What the task asks -> An identical copy of the data below is needed.

Items listed in a dataset ->

◇ ◇ ◇

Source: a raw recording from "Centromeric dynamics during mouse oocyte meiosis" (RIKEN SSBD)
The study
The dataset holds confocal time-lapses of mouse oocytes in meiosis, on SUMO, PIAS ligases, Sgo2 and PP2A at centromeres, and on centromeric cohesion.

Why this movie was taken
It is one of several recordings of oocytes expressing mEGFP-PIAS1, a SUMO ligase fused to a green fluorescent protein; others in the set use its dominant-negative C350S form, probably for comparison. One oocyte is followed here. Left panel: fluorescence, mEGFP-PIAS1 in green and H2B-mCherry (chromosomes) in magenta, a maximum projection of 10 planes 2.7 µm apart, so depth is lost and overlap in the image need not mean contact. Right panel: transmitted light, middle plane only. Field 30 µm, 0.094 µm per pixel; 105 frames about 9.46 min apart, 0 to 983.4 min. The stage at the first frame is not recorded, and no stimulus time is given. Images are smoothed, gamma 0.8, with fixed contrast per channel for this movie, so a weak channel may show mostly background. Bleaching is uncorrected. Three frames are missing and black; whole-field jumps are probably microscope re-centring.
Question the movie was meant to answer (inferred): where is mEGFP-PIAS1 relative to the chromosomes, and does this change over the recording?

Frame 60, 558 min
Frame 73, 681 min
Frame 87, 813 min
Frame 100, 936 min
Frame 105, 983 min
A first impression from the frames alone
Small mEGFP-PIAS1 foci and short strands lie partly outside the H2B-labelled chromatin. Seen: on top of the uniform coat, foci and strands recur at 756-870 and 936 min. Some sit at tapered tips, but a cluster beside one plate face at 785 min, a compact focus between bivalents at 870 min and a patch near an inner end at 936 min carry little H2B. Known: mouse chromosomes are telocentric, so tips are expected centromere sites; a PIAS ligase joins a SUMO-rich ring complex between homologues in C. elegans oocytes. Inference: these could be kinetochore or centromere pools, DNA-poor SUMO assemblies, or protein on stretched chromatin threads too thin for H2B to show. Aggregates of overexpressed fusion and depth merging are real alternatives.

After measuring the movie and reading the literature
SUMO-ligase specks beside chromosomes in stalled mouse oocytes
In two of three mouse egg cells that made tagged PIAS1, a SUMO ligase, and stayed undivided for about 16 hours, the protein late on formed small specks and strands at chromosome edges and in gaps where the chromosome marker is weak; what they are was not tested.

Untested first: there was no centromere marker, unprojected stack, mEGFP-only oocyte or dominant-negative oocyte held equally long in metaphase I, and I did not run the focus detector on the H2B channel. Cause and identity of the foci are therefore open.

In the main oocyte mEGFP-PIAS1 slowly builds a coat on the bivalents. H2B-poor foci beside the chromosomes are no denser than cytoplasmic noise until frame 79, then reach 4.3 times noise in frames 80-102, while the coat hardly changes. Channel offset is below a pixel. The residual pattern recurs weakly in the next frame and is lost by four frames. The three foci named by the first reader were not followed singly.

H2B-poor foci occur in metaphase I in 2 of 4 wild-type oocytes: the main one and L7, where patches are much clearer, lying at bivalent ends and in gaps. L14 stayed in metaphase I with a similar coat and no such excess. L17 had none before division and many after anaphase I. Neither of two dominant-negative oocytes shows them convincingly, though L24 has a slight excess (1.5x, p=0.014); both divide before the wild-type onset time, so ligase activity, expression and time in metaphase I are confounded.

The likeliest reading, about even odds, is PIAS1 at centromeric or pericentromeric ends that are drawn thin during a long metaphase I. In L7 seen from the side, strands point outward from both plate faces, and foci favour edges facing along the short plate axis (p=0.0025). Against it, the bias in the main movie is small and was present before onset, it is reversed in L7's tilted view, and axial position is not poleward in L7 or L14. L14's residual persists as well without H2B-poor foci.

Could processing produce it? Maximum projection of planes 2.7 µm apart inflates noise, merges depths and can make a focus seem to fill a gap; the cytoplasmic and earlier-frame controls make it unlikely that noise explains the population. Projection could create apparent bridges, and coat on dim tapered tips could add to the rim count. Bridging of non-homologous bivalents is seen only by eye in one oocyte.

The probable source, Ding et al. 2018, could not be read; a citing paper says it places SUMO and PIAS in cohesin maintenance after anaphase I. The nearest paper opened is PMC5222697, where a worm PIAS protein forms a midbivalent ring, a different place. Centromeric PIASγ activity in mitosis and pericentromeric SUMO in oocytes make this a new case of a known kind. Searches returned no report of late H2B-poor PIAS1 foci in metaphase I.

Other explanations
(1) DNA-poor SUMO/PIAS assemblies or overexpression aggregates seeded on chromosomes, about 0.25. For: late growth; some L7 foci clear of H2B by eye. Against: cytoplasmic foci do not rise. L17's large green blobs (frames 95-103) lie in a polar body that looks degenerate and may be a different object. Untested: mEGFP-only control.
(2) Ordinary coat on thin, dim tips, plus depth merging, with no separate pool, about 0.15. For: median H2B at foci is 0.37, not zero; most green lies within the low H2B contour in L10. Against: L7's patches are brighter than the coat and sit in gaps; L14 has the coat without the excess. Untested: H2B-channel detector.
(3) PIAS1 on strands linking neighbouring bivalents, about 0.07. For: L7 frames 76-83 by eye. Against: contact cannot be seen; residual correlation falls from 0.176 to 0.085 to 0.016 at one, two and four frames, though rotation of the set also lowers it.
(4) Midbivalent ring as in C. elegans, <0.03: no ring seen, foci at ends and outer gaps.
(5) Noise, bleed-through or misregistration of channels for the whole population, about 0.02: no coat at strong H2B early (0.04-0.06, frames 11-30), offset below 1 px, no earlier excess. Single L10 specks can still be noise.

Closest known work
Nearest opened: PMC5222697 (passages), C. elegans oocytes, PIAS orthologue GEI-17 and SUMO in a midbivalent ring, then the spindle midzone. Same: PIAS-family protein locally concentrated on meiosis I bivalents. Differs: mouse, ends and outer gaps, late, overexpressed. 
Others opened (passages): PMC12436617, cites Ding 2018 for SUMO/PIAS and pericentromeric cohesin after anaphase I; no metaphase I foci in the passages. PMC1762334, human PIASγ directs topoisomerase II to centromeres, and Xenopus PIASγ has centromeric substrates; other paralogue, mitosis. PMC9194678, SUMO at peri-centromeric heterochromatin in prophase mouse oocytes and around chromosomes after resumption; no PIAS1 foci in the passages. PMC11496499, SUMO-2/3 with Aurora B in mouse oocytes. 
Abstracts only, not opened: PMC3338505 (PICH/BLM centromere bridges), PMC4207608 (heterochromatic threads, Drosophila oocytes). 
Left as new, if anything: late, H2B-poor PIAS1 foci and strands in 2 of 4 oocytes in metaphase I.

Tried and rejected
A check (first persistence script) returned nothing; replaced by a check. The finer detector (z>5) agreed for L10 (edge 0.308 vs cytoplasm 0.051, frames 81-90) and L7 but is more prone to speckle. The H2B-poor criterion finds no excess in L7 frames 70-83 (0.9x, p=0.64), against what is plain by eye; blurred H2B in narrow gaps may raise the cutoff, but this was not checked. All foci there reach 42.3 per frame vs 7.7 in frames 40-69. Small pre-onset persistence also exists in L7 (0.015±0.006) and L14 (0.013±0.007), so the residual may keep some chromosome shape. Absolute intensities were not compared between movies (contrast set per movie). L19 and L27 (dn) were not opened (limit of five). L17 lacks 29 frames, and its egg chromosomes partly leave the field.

◇ ◇ ◇

Reply ->
Source: a raw recording from "Centromeric dynamics during mouse oocyte meiosis" (RIKEN SSBD)
The study
The dataset holds confocal time-lapses of mouse oocytes in meiosis, on SUMO, PIAS ligases, Sgo2 and PP2A at centromeres, and on centromeric cohesion.

Why this movie was taken
It is one of several recordings of oocytes expressing mEGFP-PIAS1, a SUMO ligase fused to a green fluorescent protein; others in the set use its dominant-negative C350S form, probably for comparison. One oocyte is followed here. Left panel: fluorescence, mEGFP-PIAS1 in green and H2B-mCherry (chromosomes) in magenta, a maximum projection of 10 planes 2.7 µm apart, so depth is lost and overlap in the image need not mean contact. Right panel: transmitted light, middle plane only. Field 30 µm, 0.094 µm per pixel; 105 frames about 9.46 min apart, 0 to 983.4 min. The stage at the first frame is not recorded, and no stimulus time is given. Images are smoothed, gamma 0.8, with fixed contrast per channel for this movie, so a weak channel may show mostly background. Bleaching is uncorrected. Three frames are missing and black; whole-field jumps are probably microscope re-centring.
Question the movie was meant to answer (inferred): where is mEGFP-PIAS1 relative to the chromosomes, and does this change over the recording?

Frame 60, 558 min
Frame 73, 681 min
Frame 87, 813 min
Frame 100, 936 min
Frame 105, 983 min
A first impression from the frames alone
Small mEGFP-PIAS1 foci and short strands lie partly outside the H2B-labelled chromatin. Seen: on top of the uniform coat, foci and strands recur at 756-870 and 936 min. Some sit at tapered tips, but a cluster beside one plate face at 785 min, a compact focus between bivalents at 870 min and a patch near an inner end at 936 min carry little H2B. Known: mouse chromosomes are telocentric, so tips are expected centromere sites; a PIAS ligase joins a SUMO-rich ring complex between homologues in C. elegans oocytes. Inference: these could be kinetochore or centromere pools, DNA-poor SUMO assemblies, or protein on stretched chromatin threads too thin for H2B to show. Aggregates of overexpressed fusion and depth merging are real alternatives.

After measuring the movie and reading the literature
SUMO-ligase specks beside chromosomes in stalled mouse oocytes
In two of three mouse egg cells that made tagged PIAS1, a SUMO ligase, and stayed undivided for about 16 hours, the protein late on formed small specks and strands at chromosome edges and in gaps where the chromosome marker is weak; what they are was not tested.

Untested first: there was no centromere marker, unprojected stack, mEGFP-only oocyte or dominant-negative oocyte held equally long in metaphase I, and I did not run the focus detector on the H2B channel. Cause and identity of the foci are therefore open.

In the main oocyte mEGFP-PIAS1 slowly builds a coat on the bivalents. H2B-poor foci beside the chromosomes are no denser than cytoplasmic noise until frame 79, then reach 4.3 times noise in frames 80-102, while the coat hardly changes. Channel offset is below a pixel. The residual pattern recurs weakly in the next frame and is lost by four frames. The three foci named by the first reader were not followed singly.

H2B-poor foci occur in metaphase I in 2 of 4 wild-type oocytes: the main one and L7, where patches are much clearer, lying at bivalent ends and in gaps. L14 stayed in metaphase I with a similar coat and no such excess. L17 had none before division and many after anaphase I. Neither of two dominant-negative oocytes shows them convincingly, though L24 has a slight excess (1.5x, p=0.014); both divide before the wild-type onset time, so ligase activity, expression and time in metaphase I are confounded.

The likeliest reading, about even odds, is PIAS1 at centromeric or pericentromeric ends that are drawn thin during a long metaphase I. In L7 seen from the side, strands point outward from both plate faces, and foci favour edges facing along the short plate axis (p=0.0025). Against it, the bias in the main movie is small and was present before onset, it is reversed in L7's tilted view, and axial position is not poleward in L7 or L14. L14's residual persists as well without H2B-poor foci.

Could processing produce it? Maximum projection of planes 2.7 µm apart inflates noise, merges depths and can make a focus seem to fill a gap; the cytoplasmic and earlier-frame controls make it unlikely that noise explains the population. Projection could create apparent bridges, and coat on dim tapered tips could add to the rim count. Bridging of non-homologous bivalents is seen only by eye in one oocyte.

The probable source, Ding et al. 2018, could not be read; a citing paper says it places SUMO and PIAS in cohesin maintenance after anaphase I. The nearest paper opened is PMC5222697, where a worm PIAS protein forms a midbivalent ring, a different place. Centromeric PIASγ activity in mitosis and pericentromeric SUMO in oocytes make this a new case of a known kind. Searches returned no report of late H2B-poor PIAS1 foci in metaphase I.

Other explanations
(1) DNA-poor SUMO/PIAS assemblies or overexpression aggregates seeded on chromosomes, about 0.25. For: late growth; some L7 foci clear of H2B by eye. Against: cytoplasmic foci do not rise. L17's large green blobs (frames 95-103) lie in a polar body that looks degenerate and may be a different object. Untested: mEGFP-only control.
(2) Ordinary coat on thin, dim tips, plus depth merging, with no separate pool, about 0.15. For: median H2B at foci is 0.37, not zero; most green lies within the low H2B contour in L10. Against: L7's patches are brighter than the coat and sit in gaps; L14 has the coat without the excess. Untested: H2B-channel detector.
(3) PIAS1 on strands linking neighbouring bivalents, about 0.07. For: L7 frames 76-83 by eye. Against: contact cannot be seen; residual correlation falls from 0.176 to 0.085 to 0.016 at one, two and four frames, though rotation of the set also lowers it.
(4) Midbivalent ring as in C. elegans, <0.03: no ring seen, foci at ends and outer gaps.
(5) Noise, bleed-through or misregistration of channels for the whole population, about 0.02: no coat at strong H2B early (0.04-0.06, frames 11-30), offset below 1 px, no earlier excess. Single L10 specks can still be noise.

Closest known work
Nearest opened: PMC5222697 (passages), C. elegans oocytes, PIAS orthologue GEI-17 and SUMO in a midbivalent ring, then the spindle midzone. Same: PIAS-family protein locally concentrated on meiosis I bivalents. Differs: mouse, ends and outer gaps, late, overexpressed. 
Others opened (passages): PMC12436617, cites Ding 2018 for SUMO/PIAS and pericentromeric cohesin after anaphase I; no metaphase I foci in the passages. PMC1762334, human PIASγ directs topoisomerase II to centromeres, and Xenopus PIASγ has centromeric substrates; other paralogue, mitosis. PMC9194678, SUMO at peri-centromeric heterochromatin in prophase mouse oocytes and around chromosomes after resumption; no PIAS1 foci in the passages. PMC11496499, SUMO-2/3 with Aurora B in mouse oocytes. 
Abstracts only, not opened: PMC3338505 (PICH/BLM centromere bridges), PMC4207608 (heterochromatic threads, Drosophila oocytes). 
Left as new, if anything: late, H2B-poor PIAS1 foci and strands in 2 of 4 oocytes in metaphase I.

Tried and rejected
A check (first persistence script) returned nothing; replaced by a check. The finer detector (z>5) agreed for L10 (edge 0.308 vs cytoplasm 0.051, frames 81-90) and L7 but is more prone to speckle. The H2B-poor criterion finds no excess in L7 frames 70-83 (0.9x, p=0.64), against what is plain by eye; blurred H2B in narrow gaps may raise the cutoff, but this was not checked. All foci there reach 42.3 per frame vs 7.7 in frames 40-69. Small pre-onset persistence also exists in L7 (0.015±0.006) and L14 (0.013±0.007), so the residual may keep some chromosome shape. Absolute intensities were not compared between movies (contrast set per movie). L19 and L27 (dn) were not opened (limit of five). L17 lacks 29 frames, and its egg chromosomes partly leave the field.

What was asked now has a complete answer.